La catedral del reguetón que nació en Medellín
No se puede entender el reguetón contemporáneo sin mencionar Perro Negro, la discoteca más emblemática de Medellín que se ha convertido en un ícono global del género. Este espacio, que comenzó como un sueño entre amigos, hoy recibe a las mayores estrellas del reguetón y ha expandido su concepto a Miami y Madrid.
Los fundadores: Samuel Granados y Alejandro Cardona
La historia comienza con dos amigos de la infancia que se conocieron en el barrio Belén de Medellín. Samuel Granados, economista graduado de EAFIT, y Alejandro Cardona, comunicador social de la misma universidad, compartían una pasión por el reguetón que los llevaría a crear algo extraordinario. Ambos recuerdan con cariño sus primeras experiencias con el género, escuchando canciones como Latigazo de Daddy Yankee o Felina de Héctor & Tito en sus años de adolescencia.
En 2017, junto con otros socios, materializaron su visión: una discoteca dedicada exclusivamente al reguetón y el dembow. Lo que comenzó como un local pequeño y oscuro en Medellín, con paredes negras y un icónico letrero de Dale Duro, pronto se convertiría en el epicentro de la cultura reguetonera.
El fenómeno Bad Bunny y la canción que cambió todo
Uno de los momentos definitorios ocurrió en 2022, cuando Bad Bunny visitó Perro Negro después de su concierto en el Estadio Atanasio Girardot. "Fue una locura total", recuerda Samuel Granados. "Cuando la gente se dio cuenta de que Bad Bunny había entrado, enloquecieron. Fans pegados de las rejas, montándose... tocó llamar a la policía".
Pero el verdadero punto de inflexión llegó cuando Bad Bunny lanzó su canción Perro Negro en colaboración con Feid, cuyo coro dice: "Vamo' a celebrarlo en Perro Negro". La sincronía fue perfecta: la canción se lanzó justo cuando Samuel y Alejandro inauguraban la segunda sede de la discoteca en Miami. "Fue un antes y un después en la vida del club", confiesa Granados.

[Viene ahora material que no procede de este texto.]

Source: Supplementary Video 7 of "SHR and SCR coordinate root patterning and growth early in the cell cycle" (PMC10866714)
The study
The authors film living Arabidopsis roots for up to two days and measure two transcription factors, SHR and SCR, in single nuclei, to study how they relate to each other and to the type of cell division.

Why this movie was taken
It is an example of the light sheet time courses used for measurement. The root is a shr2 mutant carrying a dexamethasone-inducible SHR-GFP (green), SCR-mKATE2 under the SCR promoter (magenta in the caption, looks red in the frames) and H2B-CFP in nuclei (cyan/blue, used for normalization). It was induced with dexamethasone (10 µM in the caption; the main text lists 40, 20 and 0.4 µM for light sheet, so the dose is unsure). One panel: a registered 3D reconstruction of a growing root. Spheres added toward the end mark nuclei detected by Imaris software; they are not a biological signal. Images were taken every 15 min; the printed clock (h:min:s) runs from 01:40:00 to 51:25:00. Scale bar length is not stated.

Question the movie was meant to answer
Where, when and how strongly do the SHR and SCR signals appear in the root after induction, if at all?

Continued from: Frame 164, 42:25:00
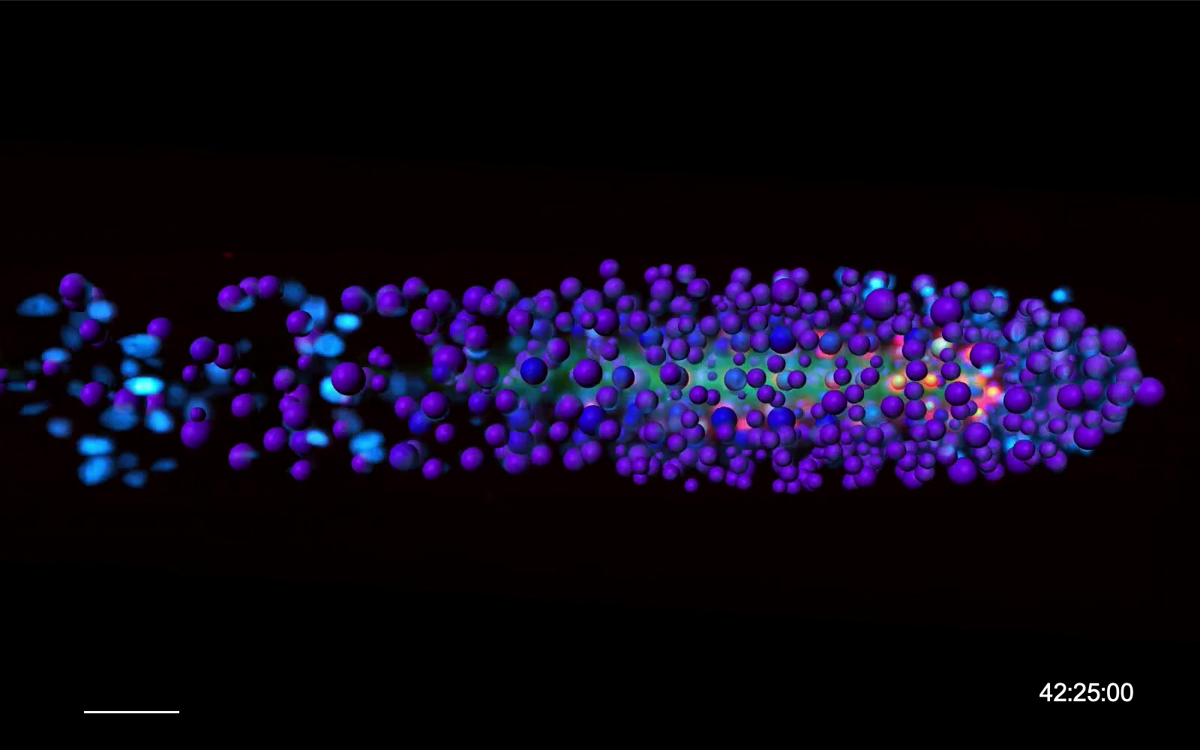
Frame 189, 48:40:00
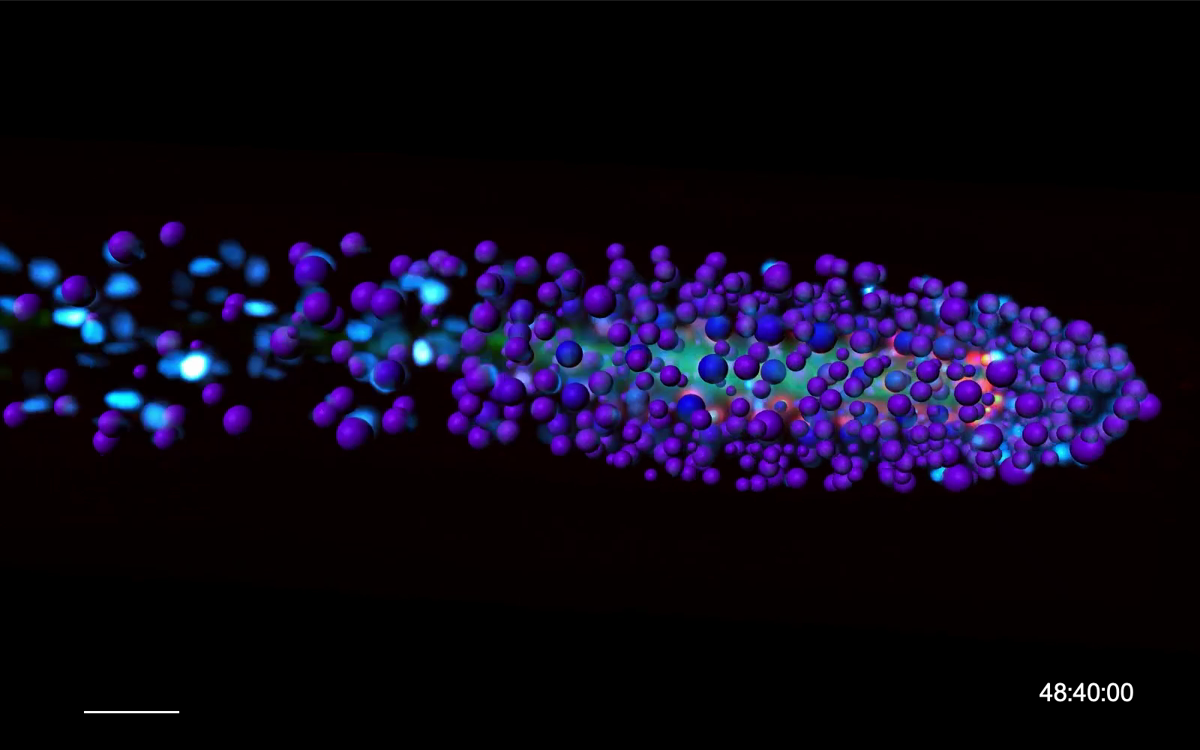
The root still maintains the restored SHR-SCR circuit, but its strength can no longer be judged. SHR-GFP fills the meristem stele throughout. SCR-mKATE2 persists near the niche and along the flanks of the stele, although less of the niche cluster shows between the spheres by 48 h 40 min. That could reflect falling SCR or simply more overlay. Faint SHR-GFP extends along the elongating stele, fitting carry-over by growth, though local synthesis remains possible.

Elongation keeps carrying nuclei shootward. The external red speck now moves at a nearly steady pace before leaving view by 46 h 40 min, so my suggestion that it rides on the root is less certain; material left behind by the tip would do the same.

The root axis gradually tilts relative to the tip, probably through unequal flank elongation, root movement or imperfect alignment. Bright cap nuclei appear between about 45 and 47 h and then lose prominence, but shedding cannot be confirmed. No formative division is resolved.

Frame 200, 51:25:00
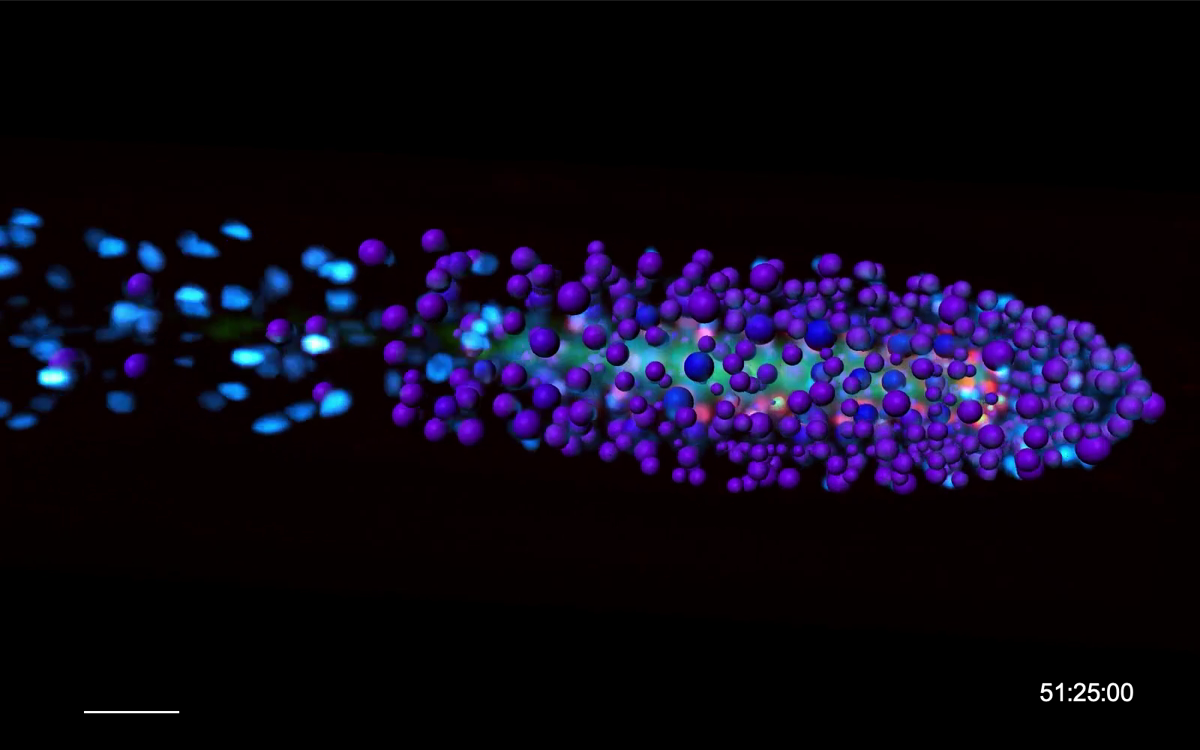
The root ends the recording with its restored SHR-SCR response still in place and growth continuing. SHR-GFP fills the meristem stele, while SCR-mKATE2 remains in nuclei around the stem cell niche and along the stele's flanks. The niche cluster shows again between the spheres at 51 h 25 min, which makes my earlier alternative of falling SCR less likely, though its level still cannot be measured by eye.

A faint SHR-GFP patch in the elongating stele moves shootward with nearby nuclei, most clearly after about 50 h 25 min. This supports SHR being carried along by cells made in the meristem, although some could be synthesized locally.

One bright nucleus there overlaps a neighbour, advances unevenly and dims as they separate, so its peak brightness probably includes summed H2B-CFP rather than only a chromatin change. Fewer elongating-zone nuclei carry spheres, which reflects detection, not cell loss.

Spheres and overlap hide the tissue layers here, but the last median section of the same image series shows an inner SCR-positive file next to the stele, an outer ground tissue file with little SCR, and the epidermis beyond. The restored circuit has thus been followed by a second ground tissue layer.

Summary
In wild-type roots, SHR made in the stele moves outward and activates SCR; together they promote formative division of the ground tissue (PMC7768756). The shr2 root began without detectable SHR-GFP or SCR-mKATE2, yet it grew and divided: H2B-CFP shows several file-lengthening mitoses, one with daughters by 5 h 55 min. Expansion carried nuclei shootward, farthest in the elongating region, and slowed by about a third after about 22 h.

After dexamethasone, both proteins emerged in this view at about 10 h 40 min to 12 h. Median sections of the same image series (the paper's Video 8) show that SHR was already in the stele by about 7 h, hidden here by overlying H2B-CFP, and that SCR followed roughly five hours later. SCR filled nuclei near the stem cell niche and along both flanks by 18 h 40 min, levelled off at the niche by about 30 h and then slipped slightly, while shootward files kept gaining. SHR rose until about 36 h, then held. Both persisted to 51 h 25 min, beneath detection spheres from 40 h 10 min. The sections also show formative divisions from about 22 h and a second ground tissue layer. SHR movement and feedback were not directly shown. The root cap apparently shed cells.

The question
Where is fairly clear: SHR-GFP fills the meristem stele, while SCR-mKATE2 marks nuclei around the niche and in probable ground tissue, fading shootward.

When depends on the view. The projection makes both appear together; the sections put SHR first. The printed clock also counts 17 repeated images as 15 min each, and one leap after 26 h 25 min probably hides over an hour, so times are approximate.

How strongly is answered only in relative terms, because saturation, overlapping depths and later spheres prevent absolute measurement by eye. How much SHR each SCR-positive nucleus holds cannot be read here, nor can formative division be seen without the sections.

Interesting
1. SCR became visible about five hours after SHR. SHR may need to move and reach a working level, SCR may need its own feedback to rise, or mKATE2 may mature slowly. In another SHR-inducible system SCR expression was significant by 3 h (cited in PMC4946880). I am confident of the order, less of the interval. A SCR transcriptional reporter with a fast-maturing fluorophore would separate these.

2. SCR nuclei kept their signal as they moved shootward, yet in the sections outer ground tissue daughters lost SCR while inner ones kept it. Distance from the SHR supply may decide which daughter sustains SCR. This is likely but untested here. Photoconvertible SCR tracked in sister nuclei could distinguish turnover from new synthesis.

3. Some elongating-region nuclei lagged, changed shape or passed neighbours, beginning before visible induction. Nuclei probably move within lengthening cells, independently of SHR. I am moderately confident, because overlapping depths can mimic this. Plasma membrane and nuclear markers would test it, with actin inhibition or myosin mutants, controlling for growth changes.

Las estrellas que han hecho historia en Perro Negro
La lista de artistas que han frecuentado Perro Negro es impresionante. Karol G ha visitado el lugar en múltiples ocasiones, incluyendo una noche memorable después de terminar su relación con Anuel. Maluma también ha dejado su marca, llegando a presentar temas inéditos en el club. Ryan Castro expresó que sintió que "estaba realmente pegado en la ciudad" cuando se presentó allí, mientras que Blessd y Feid han tenido presentaciones históricas.
Feid, en particular, ha mantenido una relación especial con Perro Negro, al punto de que la discoteca abrió varios de sus conciertos durante su gira de 2025, incluyendo un memorable show en el Madison Square Garden de Nueva York.
De Medellín al mundo: la expansión global
Lo que comenzó como una discoteca local hoy es un fenómeno internacional. Perro Negro ha inaugurado sedes en Miami y Madrid, y su concepto ha viajado a festivales en Tokio, Costa Rica, Doha, São Paulo, Quito y Dubái. "Estar en Miami es estar frente a un montón de movimiento y de industria", explica Alejandro Cardona. "Allá pasan un montón de cosas en todos los ámbitos del entretenimiento".
Samuel Granados añade: "A mí la experiencia de Perro Negro que más me gusta es Miami un sábado, porque es gente que de verdad le encanta el reguetón y lo canta todo. Son puros colombianos, venezolanos, puertorriqueños, dominicanos, cubanos".
Los desafíos y el futuro
El camino no ha sido fácil. Durante la pandemia, enfrentaron restricciones difíciles y vigilancia constante por ser la discoteca más famosa de Medellín. "Nos la tenían montada en pandemia", recuerda Cardona. "Una vez el alcalde puso un toque de queda como a las tres de la tarde para las seis de la tarde de ese mismo día".
Hoy, Perro Negro mira hacia el futuro con ambición. Han firmado un acuerdo con Rimas para lanzar un sello discográfico y están produciendo un EP con artistas de toda Latinoamérica. "Intentamos sacar un sonido que sea para la discoteca", explica Cardona sobre su visión musical.
Desde sus humildes inicios, cuando Samuel y Alejandro organizaban minitecas en colegios y universidades, hasta convertirse en la meca del reguetón que atrae a las mayores estrellas del género, Perro Negro ha demostrado que la pasión por la música y la autenticidad pueden construir un imperio cultural que trasciende fronteras.